▶ THE PROBLEM
Going through the listing below, work out how many lines include "scale" and give that number by itself.

.....

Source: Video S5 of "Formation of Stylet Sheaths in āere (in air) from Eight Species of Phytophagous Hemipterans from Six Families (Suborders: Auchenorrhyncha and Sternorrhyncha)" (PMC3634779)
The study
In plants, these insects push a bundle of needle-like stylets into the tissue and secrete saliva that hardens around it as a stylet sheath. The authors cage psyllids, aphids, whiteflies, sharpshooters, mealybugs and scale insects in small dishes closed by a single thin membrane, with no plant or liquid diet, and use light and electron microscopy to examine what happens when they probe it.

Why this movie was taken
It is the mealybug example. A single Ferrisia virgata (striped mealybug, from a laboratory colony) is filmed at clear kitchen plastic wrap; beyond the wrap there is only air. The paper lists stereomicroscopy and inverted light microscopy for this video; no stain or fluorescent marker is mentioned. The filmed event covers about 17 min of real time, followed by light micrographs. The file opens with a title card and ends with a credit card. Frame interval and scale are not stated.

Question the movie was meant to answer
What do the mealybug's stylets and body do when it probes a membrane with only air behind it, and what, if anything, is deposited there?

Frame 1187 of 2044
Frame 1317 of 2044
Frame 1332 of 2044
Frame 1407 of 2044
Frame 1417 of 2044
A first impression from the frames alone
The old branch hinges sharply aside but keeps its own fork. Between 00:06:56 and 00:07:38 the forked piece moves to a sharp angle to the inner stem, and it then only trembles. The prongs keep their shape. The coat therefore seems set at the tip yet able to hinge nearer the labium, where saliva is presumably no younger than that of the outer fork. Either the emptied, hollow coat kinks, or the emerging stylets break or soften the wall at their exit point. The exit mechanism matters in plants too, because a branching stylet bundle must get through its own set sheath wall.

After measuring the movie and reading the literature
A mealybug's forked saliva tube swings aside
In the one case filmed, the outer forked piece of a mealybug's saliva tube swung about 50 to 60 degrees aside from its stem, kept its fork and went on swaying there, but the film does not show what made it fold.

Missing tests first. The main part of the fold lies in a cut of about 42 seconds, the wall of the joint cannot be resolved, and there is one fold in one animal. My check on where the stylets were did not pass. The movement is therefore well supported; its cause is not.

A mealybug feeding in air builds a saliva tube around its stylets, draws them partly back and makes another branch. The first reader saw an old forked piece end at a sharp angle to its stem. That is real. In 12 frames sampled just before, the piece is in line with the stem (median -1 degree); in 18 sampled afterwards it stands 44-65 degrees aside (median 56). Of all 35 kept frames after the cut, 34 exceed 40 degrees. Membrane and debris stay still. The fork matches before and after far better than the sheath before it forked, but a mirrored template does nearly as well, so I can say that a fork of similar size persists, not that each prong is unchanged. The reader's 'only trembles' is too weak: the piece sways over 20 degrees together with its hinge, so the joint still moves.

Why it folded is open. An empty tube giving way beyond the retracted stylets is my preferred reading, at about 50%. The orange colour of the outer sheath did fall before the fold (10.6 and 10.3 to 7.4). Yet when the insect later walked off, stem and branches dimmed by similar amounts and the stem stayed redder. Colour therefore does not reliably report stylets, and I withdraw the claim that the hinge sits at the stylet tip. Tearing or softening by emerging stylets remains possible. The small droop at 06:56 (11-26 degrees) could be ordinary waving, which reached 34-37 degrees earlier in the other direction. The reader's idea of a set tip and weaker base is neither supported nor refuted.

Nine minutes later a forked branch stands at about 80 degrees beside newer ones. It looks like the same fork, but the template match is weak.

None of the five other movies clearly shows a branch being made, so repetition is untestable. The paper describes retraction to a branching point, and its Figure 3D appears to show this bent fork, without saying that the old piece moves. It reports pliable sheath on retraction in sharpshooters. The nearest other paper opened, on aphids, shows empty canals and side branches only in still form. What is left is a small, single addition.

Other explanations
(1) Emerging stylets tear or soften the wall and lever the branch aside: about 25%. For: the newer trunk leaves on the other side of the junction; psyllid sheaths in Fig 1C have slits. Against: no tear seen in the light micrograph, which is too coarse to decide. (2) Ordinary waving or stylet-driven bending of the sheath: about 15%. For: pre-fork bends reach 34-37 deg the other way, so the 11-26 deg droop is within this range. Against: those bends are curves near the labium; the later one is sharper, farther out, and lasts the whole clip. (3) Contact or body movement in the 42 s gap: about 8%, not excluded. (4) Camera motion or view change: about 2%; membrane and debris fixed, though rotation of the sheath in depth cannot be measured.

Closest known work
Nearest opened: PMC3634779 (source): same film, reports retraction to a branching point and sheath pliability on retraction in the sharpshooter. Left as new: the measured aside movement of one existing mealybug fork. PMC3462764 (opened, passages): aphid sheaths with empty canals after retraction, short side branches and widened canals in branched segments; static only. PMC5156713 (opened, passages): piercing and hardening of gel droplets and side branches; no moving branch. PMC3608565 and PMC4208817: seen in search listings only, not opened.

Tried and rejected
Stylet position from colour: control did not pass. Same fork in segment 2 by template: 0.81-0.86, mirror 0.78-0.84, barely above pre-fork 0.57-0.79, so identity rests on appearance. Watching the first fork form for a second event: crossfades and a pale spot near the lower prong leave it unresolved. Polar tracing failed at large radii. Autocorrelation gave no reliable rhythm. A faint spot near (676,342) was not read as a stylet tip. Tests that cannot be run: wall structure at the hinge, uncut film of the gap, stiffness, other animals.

.....

▶ ANSWER SPACE
2